__REQUIREMENT__
Repeat exactly the opening lines of the records, ending with the line that contains "Question the movie was meant to answer".

Entries taken from a collection:
↓↓↓

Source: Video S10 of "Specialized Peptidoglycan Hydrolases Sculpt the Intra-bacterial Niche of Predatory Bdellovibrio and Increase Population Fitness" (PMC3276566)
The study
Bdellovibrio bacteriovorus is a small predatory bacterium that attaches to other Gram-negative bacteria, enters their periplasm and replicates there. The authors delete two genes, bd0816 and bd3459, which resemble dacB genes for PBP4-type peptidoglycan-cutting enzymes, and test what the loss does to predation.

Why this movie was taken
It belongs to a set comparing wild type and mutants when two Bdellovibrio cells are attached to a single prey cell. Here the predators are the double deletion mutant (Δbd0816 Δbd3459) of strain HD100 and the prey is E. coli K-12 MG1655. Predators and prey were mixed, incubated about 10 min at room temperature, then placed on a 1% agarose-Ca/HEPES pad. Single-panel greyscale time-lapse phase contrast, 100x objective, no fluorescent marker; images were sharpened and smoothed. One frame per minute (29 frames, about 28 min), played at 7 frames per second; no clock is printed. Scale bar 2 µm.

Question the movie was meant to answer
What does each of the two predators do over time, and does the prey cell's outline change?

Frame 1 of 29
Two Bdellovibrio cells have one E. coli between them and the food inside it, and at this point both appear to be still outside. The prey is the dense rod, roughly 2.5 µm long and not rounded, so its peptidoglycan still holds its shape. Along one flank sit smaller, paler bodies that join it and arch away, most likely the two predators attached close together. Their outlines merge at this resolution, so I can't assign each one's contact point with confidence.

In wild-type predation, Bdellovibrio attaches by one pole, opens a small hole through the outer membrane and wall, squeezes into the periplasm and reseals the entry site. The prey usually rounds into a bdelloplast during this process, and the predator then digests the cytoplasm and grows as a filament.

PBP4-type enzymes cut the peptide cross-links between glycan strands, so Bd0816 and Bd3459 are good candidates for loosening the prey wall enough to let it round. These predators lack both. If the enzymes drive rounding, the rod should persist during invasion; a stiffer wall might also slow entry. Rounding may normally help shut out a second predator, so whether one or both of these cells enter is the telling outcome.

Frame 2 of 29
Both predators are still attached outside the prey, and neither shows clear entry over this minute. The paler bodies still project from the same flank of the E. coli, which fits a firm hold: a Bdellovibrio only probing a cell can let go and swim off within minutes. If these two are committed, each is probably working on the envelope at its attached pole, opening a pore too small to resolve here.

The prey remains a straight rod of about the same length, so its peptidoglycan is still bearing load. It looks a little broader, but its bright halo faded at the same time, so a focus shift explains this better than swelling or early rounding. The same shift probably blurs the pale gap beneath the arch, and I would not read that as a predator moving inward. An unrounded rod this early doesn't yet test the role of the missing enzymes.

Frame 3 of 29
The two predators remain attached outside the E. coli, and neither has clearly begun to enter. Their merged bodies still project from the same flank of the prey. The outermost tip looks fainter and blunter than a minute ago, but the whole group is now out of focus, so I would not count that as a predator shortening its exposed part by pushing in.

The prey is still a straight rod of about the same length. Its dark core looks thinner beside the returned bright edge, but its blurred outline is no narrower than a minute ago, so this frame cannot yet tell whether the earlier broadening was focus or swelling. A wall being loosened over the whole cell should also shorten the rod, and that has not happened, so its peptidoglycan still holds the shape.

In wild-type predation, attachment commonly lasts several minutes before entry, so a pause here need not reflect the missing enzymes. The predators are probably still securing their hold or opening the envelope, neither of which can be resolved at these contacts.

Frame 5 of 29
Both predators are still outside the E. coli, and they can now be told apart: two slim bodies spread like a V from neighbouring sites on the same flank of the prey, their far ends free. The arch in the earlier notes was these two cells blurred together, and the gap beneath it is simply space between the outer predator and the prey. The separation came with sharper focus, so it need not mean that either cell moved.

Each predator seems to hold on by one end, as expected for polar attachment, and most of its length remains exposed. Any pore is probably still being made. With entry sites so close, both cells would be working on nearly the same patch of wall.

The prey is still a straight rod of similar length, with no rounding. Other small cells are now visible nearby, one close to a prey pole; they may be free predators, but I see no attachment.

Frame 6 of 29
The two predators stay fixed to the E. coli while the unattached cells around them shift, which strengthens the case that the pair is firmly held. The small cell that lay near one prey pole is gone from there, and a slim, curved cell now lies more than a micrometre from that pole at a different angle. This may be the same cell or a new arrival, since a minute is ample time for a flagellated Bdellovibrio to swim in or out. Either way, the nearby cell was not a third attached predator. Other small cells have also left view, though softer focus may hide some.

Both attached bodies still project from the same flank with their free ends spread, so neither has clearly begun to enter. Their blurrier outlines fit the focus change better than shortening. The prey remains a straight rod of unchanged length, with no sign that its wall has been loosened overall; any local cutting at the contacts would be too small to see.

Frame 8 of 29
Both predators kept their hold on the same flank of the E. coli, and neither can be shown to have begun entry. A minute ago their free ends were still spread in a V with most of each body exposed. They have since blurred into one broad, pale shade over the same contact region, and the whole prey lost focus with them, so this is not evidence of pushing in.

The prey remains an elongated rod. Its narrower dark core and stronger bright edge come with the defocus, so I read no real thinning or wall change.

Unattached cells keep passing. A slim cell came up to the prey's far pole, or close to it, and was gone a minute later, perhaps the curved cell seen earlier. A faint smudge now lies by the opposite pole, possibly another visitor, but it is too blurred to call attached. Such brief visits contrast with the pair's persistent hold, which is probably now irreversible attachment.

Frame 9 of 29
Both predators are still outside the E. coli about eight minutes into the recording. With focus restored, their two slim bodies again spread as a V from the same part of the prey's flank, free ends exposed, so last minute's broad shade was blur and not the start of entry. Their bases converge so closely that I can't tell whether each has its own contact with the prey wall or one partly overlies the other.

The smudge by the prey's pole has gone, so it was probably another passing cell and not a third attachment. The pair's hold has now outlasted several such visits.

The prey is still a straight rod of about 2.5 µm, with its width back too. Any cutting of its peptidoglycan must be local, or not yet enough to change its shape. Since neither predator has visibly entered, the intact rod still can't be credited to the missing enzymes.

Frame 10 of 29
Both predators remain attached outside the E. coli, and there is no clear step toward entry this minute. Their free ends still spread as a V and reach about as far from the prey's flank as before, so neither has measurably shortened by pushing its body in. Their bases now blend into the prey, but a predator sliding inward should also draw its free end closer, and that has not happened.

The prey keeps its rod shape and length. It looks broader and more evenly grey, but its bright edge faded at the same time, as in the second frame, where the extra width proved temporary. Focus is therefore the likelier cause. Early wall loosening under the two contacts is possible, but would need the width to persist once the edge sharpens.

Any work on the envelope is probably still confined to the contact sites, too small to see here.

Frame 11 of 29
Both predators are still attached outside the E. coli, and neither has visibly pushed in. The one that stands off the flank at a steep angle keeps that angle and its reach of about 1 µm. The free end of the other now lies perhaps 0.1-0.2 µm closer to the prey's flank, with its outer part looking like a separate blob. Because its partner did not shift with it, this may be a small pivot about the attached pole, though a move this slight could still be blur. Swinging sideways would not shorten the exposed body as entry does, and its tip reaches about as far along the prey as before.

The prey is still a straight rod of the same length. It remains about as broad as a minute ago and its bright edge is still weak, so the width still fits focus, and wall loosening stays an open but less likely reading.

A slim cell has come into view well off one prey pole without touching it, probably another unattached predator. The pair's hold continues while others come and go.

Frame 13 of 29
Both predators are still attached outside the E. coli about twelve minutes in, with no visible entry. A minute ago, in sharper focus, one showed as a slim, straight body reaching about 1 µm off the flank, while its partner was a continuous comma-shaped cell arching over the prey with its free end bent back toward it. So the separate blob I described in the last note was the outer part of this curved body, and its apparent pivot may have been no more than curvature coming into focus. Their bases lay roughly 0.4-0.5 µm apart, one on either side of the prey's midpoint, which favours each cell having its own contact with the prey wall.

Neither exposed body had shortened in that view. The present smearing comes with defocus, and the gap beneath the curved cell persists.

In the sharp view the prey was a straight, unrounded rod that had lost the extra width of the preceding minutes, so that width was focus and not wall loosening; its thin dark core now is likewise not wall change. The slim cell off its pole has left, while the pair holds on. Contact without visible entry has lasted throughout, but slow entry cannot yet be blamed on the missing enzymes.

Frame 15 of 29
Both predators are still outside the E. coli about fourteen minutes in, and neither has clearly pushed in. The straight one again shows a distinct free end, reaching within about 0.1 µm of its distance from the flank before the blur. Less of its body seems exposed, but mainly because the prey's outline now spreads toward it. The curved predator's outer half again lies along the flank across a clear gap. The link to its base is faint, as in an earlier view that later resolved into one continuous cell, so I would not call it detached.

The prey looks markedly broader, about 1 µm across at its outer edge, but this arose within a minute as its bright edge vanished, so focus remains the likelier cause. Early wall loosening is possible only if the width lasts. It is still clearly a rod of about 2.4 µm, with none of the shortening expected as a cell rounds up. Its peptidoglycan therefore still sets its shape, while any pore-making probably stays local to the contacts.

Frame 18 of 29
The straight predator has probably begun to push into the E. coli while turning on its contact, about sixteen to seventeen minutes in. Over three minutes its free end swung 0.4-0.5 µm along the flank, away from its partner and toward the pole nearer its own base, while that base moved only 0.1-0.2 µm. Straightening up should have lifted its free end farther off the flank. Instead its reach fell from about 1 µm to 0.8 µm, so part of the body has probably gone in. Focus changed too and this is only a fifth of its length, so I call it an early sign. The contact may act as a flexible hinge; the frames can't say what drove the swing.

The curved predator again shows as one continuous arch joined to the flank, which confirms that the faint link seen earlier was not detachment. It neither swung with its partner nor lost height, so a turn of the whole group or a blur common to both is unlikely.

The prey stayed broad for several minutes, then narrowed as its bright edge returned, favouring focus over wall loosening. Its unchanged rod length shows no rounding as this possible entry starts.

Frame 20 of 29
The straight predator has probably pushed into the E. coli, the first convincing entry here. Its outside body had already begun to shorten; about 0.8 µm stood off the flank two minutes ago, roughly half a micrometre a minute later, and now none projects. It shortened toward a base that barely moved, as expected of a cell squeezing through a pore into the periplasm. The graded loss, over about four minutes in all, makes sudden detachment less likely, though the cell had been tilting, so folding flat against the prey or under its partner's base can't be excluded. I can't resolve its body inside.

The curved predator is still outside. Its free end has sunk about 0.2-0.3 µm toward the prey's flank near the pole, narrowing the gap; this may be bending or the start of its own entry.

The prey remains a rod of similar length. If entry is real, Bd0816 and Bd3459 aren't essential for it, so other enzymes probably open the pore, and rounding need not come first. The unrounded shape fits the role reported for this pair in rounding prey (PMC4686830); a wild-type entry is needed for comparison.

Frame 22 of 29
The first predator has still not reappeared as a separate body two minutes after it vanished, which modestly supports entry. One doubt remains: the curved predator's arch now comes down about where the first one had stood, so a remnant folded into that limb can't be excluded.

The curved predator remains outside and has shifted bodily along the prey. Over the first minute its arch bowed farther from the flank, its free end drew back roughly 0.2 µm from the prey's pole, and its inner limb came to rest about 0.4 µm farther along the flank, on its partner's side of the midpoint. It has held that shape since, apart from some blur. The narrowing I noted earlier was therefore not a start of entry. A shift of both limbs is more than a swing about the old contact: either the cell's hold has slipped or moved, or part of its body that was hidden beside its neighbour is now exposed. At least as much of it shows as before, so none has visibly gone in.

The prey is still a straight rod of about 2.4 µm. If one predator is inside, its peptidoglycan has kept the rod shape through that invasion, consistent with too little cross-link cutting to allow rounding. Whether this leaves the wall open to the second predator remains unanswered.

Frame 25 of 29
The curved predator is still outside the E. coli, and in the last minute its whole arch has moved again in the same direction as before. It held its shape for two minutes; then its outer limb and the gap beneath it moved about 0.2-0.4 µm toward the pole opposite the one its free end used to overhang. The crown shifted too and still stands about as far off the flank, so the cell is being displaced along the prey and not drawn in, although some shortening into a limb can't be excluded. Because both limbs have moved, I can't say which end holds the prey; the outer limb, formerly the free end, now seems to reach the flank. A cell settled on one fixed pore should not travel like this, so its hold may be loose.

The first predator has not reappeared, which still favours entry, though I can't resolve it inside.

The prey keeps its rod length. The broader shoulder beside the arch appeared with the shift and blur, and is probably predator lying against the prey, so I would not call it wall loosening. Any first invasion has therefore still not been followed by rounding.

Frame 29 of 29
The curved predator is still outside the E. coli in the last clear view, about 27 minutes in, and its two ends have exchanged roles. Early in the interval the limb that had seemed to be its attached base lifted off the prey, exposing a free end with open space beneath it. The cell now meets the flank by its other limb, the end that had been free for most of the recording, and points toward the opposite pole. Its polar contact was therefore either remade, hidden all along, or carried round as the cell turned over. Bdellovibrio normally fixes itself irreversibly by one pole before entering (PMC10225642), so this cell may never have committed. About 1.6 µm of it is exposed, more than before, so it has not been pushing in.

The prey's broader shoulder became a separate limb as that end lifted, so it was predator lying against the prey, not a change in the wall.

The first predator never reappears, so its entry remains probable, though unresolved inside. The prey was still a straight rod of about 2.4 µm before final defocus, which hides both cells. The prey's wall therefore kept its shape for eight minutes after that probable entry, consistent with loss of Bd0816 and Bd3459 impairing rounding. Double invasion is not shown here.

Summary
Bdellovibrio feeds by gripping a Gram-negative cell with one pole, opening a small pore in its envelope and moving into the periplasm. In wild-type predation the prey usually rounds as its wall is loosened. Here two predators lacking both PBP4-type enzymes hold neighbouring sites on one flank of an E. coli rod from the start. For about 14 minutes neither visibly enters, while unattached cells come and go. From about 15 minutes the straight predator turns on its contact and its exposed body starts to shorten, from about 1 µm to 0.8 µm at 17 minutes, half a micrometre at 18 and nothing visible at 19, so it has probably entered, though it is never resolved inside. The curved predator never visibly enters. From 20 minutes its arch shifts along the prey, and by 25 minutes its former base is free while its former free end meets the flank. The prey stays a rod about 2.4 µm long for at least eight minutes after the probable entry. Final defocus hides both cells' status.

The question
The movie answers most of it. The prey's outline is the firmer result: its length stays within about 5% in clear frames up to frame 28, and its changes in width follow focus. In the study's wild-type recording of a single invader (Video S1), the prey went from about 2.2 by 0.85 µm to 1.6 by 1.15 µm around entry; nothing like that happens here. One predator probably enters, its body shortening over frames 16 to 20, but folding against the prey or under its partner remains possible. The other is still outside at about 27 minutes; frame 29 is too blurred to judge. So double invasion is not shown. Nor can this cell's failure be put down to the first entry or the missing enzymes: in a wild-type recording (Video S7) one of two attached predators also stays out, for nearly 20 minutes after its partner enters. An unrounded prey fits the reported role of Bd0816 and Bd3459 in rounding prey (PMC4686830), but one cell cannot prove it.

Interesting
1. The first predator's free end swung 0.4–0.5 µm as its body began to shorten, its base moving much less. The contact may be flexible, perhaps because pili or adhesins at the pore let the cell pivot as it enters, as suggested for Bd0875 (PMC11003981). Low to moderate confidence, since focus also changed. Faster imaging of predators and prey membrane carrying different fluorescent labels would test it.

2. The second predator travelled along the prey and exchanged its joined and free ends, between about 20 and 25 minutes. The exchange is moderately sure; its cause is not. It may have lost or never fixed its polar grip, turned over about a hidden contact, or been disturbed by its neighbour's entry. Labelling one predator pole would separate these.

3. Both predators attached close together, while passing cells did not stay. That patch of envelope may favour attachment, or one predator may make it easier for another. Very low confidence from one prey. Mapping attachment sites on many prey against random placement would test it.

↑↑↑

__SOLUTION TO THIS EXERCISE__
Source: Video S10 of "Specialized Peptidoglycan Hydrolases Sculpt the Intra-bacterial Niche of Predatory Bdellovibrio and Increase Population Fitness" (PMC3276566)
The study
Bdellovibrio bacteriovorus is a small predatory bacterium that attaches to other Gram-negative bacteria, enters their periplasm and replicates there. The authors delete two genes, bd0816 and bd3459, which resemble dacB genes for PBP4-type peptidoglycan-cutting enzymes, and test what the loss does to predation.

Why this movie was taken
It belongs to a set comparing wild type and mutants when two Bdellovibrio cells are attached to a single prey cell. Here the predators are the double deletion mutant (Δbd0816 Δbd3459) of strain HD100 and the prey is E. coli K-12 MG1655. Predators and prey were mixed, incubated about 10 min at room temperature, then placed on a 1% agarose-Ca/HEPES pad. Single-panel greyscale time-lapse phase contrast, 100x objective, no fluorescent marker; images were sharpened and smoothed. One frame per minute (29 frames, about 28 min), played at 7 frames per second; no clock is printed. Scale bar 2 µm.

Question the movie was meant to answer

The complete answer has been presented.